Talent: „Pius war schon immer ein hochtalentierter Skispringer“, sagt Bundestrainer Stefan Horngacher (55). „Leider konnte er sich früher nicht konstant im Weltcup etablieren.“
Bis 2019 pendelte Paschke ständig zwischen Weltcup und dem zweitklassigen Continentalcup. Erst danach war er fix im Weltcup dabei. Erster Höhepunkt: Team-Gold bei der WM 2021 in Oberstdorf. „Daran hatte Pius großen Anteil“, sagt Horngacher.

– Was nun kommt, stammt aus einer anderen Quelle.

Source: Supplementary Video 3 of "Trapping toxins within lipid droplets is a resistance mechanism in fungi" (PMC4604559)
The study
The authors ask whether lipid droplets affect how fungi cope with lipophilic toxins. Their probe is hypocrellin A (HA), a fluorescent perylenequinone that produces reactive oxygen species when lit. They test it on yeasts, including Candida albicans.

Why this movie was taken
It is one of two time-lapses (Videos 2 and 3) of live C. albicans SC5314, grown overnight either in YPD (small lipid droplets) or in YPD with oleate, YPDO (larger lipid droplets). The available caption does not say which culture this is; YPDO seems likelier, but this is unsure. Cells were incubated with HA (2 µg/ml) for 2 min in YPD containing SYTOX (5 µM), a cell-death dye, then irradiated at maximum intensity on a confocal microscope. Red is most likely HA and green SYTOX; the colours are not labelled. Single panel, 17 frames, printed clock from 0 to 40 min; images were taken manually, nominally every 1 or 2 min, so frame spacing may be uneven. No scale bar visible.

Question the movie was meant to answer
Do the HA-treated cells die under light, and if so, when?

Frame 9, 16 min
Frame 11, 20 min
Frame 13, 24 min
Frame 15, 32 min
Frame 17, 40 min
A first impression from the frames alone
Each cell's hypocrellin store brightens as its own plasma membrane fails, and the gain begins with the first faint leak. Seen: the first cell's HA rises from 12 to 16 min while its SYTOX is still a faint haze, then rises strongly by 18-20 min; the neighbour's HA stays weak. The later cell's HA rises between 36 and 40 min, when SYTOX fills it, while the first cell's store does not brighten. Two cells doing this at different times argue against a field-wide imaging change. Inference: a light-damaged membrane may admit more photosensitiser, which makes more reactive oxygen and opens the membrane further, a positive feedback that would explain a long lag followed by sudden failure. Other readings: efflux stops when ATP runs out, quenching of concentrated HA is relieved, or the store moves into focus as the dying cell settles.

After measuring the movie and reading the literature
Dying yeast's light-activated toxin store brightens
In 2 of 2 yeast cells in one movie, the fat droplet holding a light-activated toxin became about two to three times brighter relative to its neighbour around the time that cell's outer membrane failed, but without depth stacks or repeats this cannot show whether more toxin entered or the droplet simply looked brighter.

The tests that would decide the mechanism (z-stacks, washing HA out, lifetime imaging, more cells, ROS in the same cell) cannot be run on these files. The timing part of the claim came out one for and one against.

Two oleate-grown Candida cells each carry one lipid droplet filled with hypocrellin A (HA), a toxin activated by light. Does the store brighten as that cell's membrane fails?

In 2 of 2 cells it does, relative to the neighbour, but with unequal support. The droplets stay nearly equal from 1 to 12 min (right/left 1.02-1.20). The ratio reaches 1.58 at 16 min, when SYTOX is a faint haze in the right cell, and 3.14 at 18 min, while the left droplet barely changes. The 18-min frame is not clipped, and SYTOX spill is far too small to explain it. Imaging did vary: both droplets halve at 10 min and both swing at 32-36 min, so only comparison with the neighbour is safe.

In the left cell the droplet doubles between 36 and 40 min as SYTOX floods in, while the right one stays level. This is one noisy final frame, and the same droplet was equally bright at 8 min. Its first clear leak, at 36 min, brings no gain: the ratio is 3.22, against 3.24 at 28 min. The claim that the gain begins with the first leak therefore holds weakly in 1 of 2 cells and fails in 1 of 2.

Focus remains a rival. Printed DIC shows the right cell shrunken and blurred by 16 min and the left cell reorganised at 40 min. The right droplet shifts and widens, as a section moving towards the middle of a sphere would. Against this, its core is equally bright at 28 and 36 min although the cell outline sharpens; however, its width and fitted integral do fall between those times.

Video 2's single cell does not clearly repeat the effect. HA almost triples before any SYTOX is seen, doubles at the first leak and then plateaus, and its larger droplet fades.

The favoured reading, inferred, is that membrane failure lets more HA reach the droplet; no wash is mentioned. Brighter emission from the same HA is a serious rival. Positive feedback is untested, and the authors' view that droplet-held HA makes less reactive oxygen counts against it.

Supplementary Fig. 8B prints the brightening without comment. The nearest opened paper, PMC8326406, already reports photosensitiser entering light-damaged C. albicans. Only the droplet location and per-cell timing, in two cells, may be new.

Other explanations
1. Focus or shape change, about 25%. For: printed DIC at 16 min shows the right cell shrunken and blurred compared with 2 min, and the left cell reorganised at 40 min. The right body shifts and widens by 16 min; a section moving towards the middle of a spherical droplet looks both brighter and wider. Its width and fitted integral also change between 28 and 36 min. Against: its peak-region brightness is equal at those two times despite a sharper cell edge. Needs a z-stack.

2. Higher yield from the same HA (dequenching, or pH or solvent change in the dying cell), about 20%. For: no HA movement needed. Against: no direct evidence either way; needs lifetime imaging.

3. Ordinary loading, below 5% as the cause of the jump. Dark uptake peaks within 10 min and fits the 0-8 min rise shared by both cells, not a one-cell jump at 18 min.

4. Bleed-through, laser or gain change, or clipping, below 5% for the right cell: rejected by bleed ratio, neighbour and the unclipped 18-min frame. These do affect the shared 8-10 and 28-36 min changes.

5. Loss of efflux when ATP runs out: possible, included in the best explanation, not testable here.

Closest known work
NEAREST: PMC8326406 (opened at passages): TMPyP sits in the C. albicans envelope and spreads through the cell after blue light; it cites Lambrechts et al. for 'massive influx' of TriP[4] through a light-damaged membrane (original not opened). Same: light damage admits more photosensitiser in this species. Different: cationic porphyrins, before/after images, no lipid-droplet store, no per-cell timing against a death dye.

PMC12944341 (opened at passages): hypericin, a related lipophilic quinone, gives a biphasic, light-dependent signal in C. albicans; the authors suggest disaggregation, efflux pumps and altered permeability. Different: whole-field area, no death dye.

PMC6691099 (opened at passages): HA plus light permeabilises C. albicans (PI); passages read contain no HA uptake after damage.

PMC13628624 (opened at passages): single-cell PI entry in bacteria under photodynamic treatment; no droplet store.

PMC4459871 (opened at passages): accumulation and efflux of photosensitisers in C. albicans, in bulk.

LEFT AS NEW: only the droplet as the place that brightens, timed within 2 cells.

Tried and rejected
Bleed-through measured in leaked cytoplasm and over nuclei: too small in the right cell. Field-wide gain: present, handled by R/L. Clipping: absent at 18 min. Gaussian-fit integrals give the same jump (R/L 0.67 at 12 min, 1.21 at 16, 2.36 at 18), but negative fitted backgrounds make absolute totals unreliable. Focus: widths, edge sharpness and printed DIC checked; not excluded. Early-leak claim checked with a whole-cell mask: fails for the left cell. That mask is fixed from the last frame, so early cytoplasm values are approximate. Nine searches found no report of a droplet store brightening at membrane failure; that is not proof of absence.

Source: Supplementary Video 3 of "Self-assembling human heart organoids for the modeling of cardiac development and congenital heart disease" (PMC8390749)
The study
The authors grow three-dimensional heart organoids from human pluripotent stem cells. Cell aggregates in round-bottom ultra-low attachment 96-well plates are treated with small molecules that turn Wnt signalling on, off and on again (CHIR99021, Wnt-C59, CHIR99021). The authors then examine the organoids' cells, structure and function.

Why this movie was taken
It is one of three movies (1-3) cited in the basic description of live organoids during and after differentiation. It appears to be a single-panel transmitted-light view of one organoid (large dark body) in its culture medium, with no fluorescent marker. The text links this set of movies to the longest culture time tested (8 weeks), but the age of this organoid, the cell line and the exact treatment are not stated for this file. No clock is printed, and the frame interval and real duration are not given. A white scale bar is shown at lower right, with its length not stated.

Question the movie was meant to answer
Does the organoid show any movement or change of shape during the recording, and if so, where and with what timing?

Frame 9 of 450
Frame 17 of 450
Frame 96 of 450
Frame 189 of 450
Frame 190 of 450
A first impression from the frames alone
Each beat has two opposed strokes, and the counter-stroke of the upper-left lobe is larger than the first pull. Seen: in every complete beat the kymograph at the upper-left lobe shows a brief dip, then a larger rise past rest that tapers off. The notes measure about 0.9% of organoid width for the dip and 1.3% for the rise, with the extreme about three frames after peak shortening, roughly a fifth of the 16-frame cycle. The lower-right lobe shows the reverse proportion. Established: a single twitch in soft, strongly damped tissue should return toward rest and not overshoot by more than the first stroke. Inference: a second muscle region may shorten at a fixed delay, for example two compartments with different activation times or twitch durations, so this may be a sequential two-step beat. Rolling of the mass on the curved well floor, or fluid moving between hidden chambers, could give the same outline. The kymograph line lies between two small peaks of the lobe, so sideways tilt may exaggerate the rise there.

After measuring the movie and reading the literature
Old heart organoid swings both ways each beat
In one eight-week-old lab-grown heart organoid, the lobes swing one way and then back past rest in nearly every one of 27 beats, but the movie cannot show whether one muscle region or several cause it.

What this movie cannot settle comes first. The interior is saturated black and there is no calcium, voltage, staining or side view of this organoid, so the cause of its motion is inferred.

In diesem Sommer steigerte sich Paschke noch mal. „Anlaufgeschwindigkeit, Absprung, Flugphase, Landung – Pius ist überall ein bisschen besser geworden. Er ist ein kompletter Springer“, erklärt Horngacher. „Außerdem ist er koordinativ extrem stark. Er ist ein Multi-Sportler, kann so ziemlich alles.“
Paschke sagt zu seinem Leistungssprung: „In der Jugend haben Wachstum und Materialumstellung nicht so recht zusammengepasst. Bis ich das alles wieder sortiert gehabt hatte, war einige Zeit vergangen. Und dann bin ich auch der Typ, der in seiner Entwicklung viele kleine, nachhaltige Schritte macht und nicht die ganz großen. Das hat sich nun über die Jahre ausgezahlt.“
Mentale Stärke: Früher hatte Paschke im Wettkampfstress mentale Probleme. Seit er mit dem Mentaltrainer Thomas Ritthaler zusammenarbeitet, ist er die Ruhe selbst. „Pius ist nicht mehr so nervös, wie er es früher ab und zu war“, sagt Horngacher. „Jetzt kann er sich im zweiten Durchgang oft noch mal steigern, das ist ein Zeichen von mentaler Stärke.“
2021 schloss Paschke die fünfjährige Ausbildung zum Polizisten ab. Auch das half. „Ich bin für die Zeit nach der Sportkarriere beruflich abgesichert. Das hat bei mir einiges bewirkt. Danach ging es bei mir sportlich bergauf“, sagt er.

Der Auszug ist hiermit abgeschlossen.